GIVEN ENTRIES

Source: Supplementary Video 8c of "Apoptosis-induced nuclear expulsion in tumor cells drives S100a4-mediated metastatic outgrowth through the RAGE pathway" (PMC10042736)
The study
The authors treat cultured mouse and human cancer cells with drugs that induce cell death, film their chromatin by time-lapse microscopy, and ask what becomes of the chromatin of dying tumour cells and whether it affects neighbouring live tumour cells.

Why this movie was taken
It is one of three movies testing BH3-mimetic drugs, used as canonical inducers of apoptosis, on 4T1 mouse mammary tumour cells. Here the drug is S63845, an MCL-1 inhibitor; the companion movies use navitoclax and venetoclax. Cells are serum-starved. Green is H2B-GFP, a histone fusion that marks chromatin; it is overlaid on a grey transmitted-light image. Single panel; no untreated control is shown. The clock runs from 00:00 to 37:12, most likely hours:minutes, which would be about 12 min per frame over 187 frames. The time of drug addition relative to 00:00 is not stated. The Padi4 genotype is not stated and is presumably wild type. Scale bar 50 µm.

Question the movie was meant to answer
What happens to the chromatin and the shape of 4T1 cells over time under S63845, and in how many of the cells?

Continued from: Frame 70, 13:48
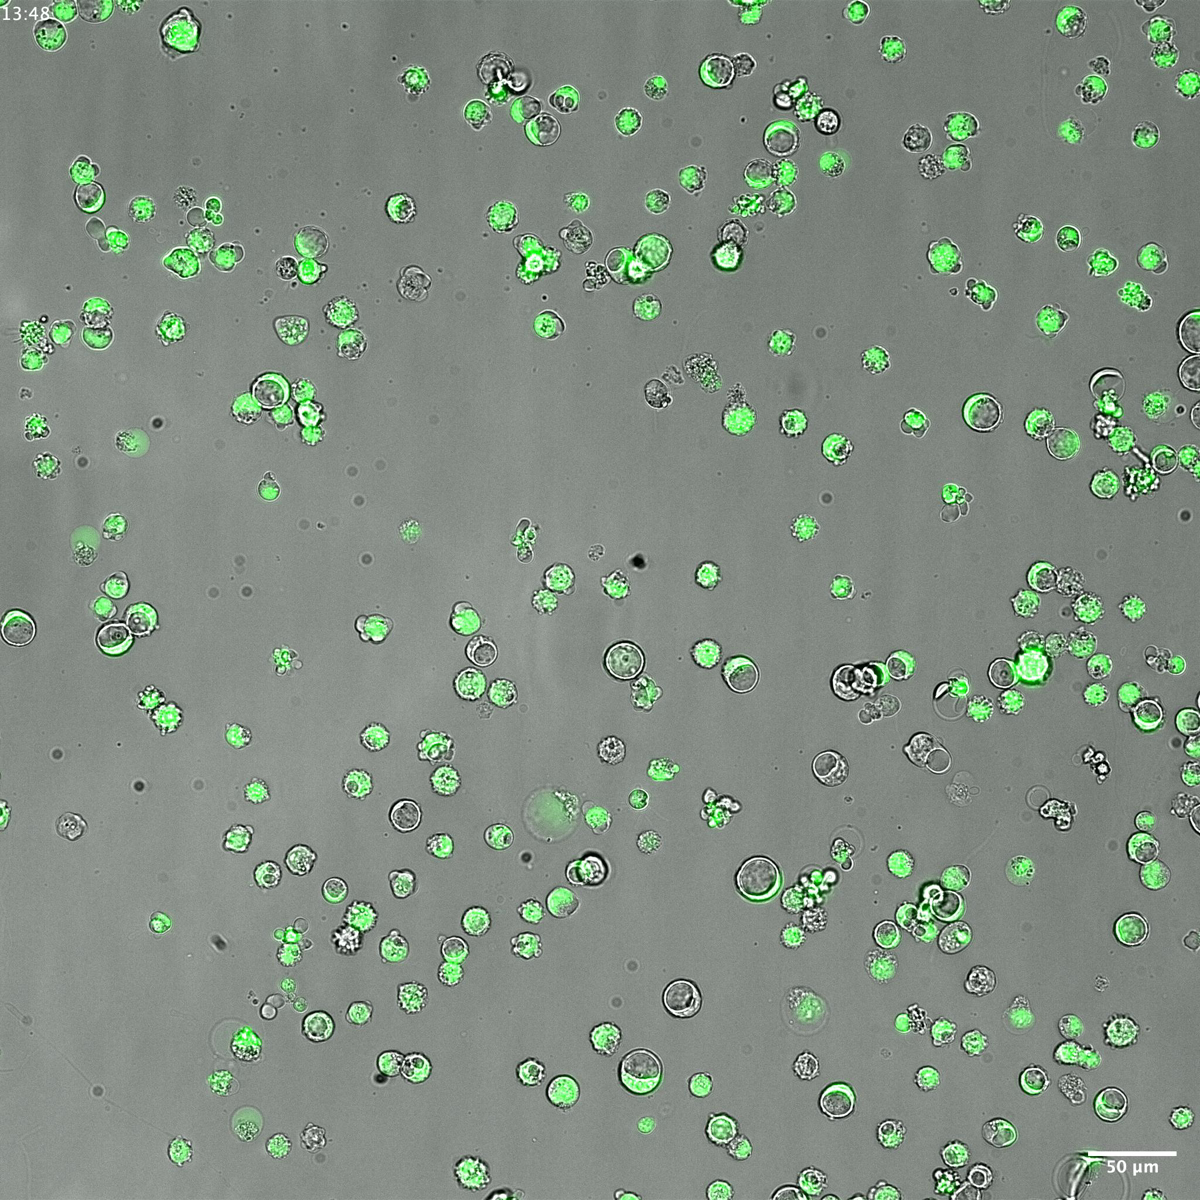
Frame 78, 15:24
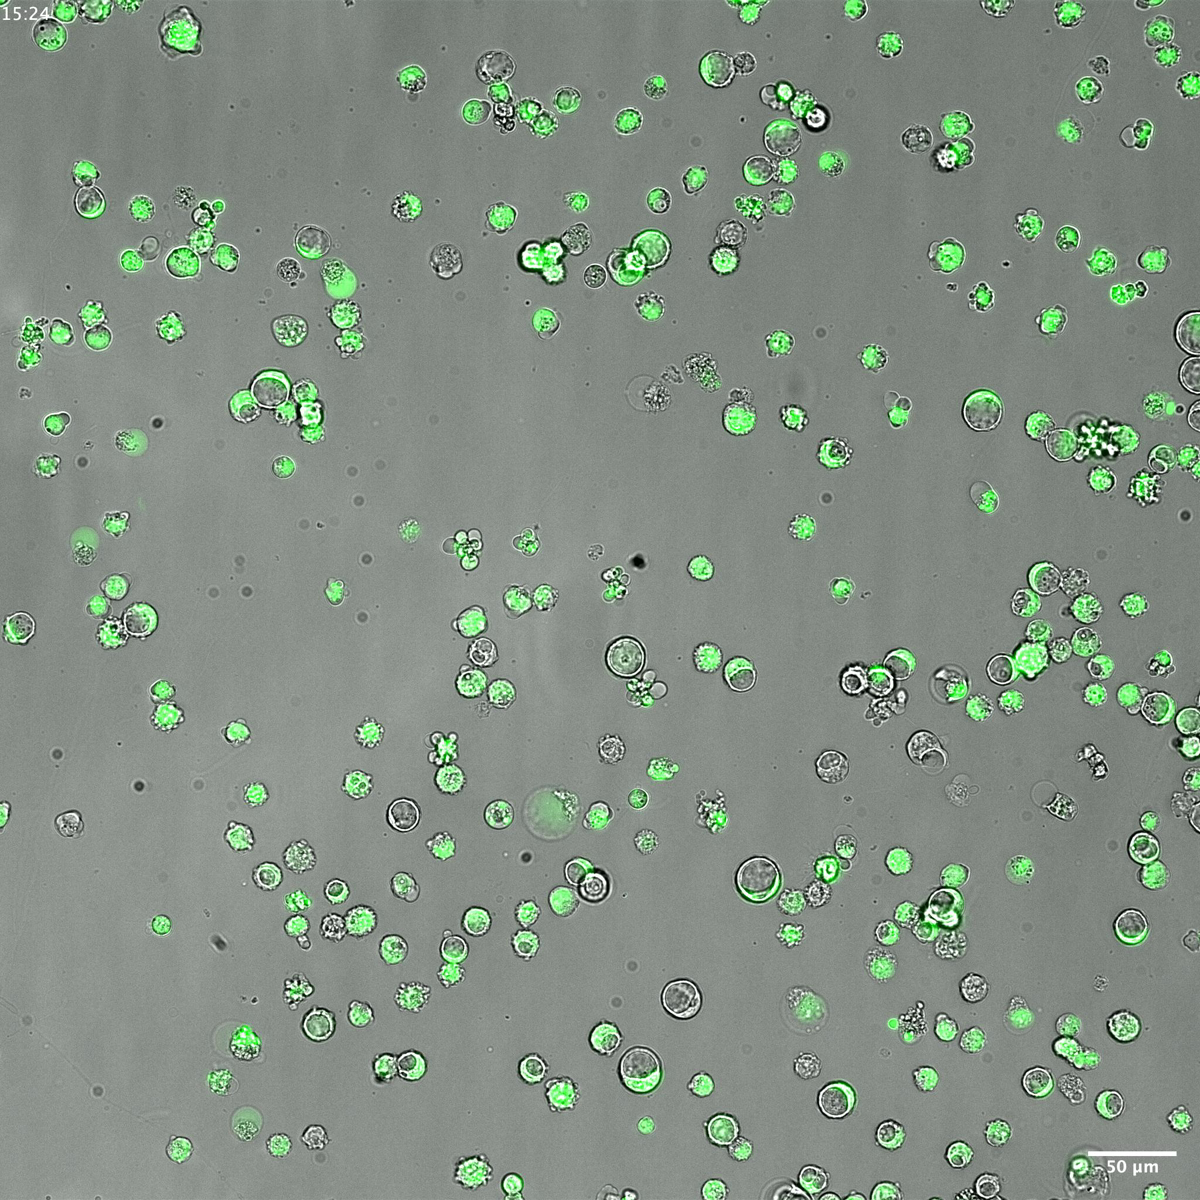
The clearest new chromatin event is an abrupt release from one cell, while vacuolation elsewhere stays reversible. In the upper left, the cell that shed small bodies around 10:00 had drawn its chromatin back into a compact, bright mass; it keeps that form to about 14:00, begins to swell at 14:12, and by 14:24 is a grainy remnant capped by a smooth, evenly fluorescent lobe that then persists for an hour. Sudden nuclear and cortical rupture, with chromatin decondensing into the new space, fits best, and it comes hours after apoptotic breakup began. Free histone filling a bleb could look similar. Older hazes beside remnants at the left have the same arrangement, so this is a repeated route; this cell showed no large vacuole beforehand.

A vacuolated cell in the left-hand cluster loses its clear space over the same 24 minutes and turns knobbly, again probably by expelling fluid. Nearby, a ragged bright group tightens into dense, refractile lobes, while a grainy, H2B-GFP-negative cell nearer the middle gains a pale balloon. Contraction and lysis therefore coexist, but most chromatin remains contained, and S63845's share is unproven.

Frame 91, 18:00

WORK ITEM
Reproducing the whole listing above is not the task. Copy exactly only the lines from the one with "Why this movie was taken" to the one with "It is one of", both kept.

RESULT OF THE EXERCISE
Why this movie was taken
It is one of three movies testing BH3-mimetic drugs, used as canonical inducers of apoptosis, on 4T1 mouse mammary tumour cells. Here the drug is S63845, an MCL-1 inhibitor; the companion movies use navitoclax and venetoclax. Cells are serum-starved. Green is H2B-GFP, a histone fusion that marks chromatin; it is overlaid on a grey transmitted-light image. Single panel; no untreated control is shown. The clock runs from 00:00 to 37:12, most likely hours:minutes, which would be about 12 min per frame over 187 frames. The time of drug addition relative to 00:00 is not stated. The Padi4 genotype is not stated and is presumably wild type. Scale bar 50 µm.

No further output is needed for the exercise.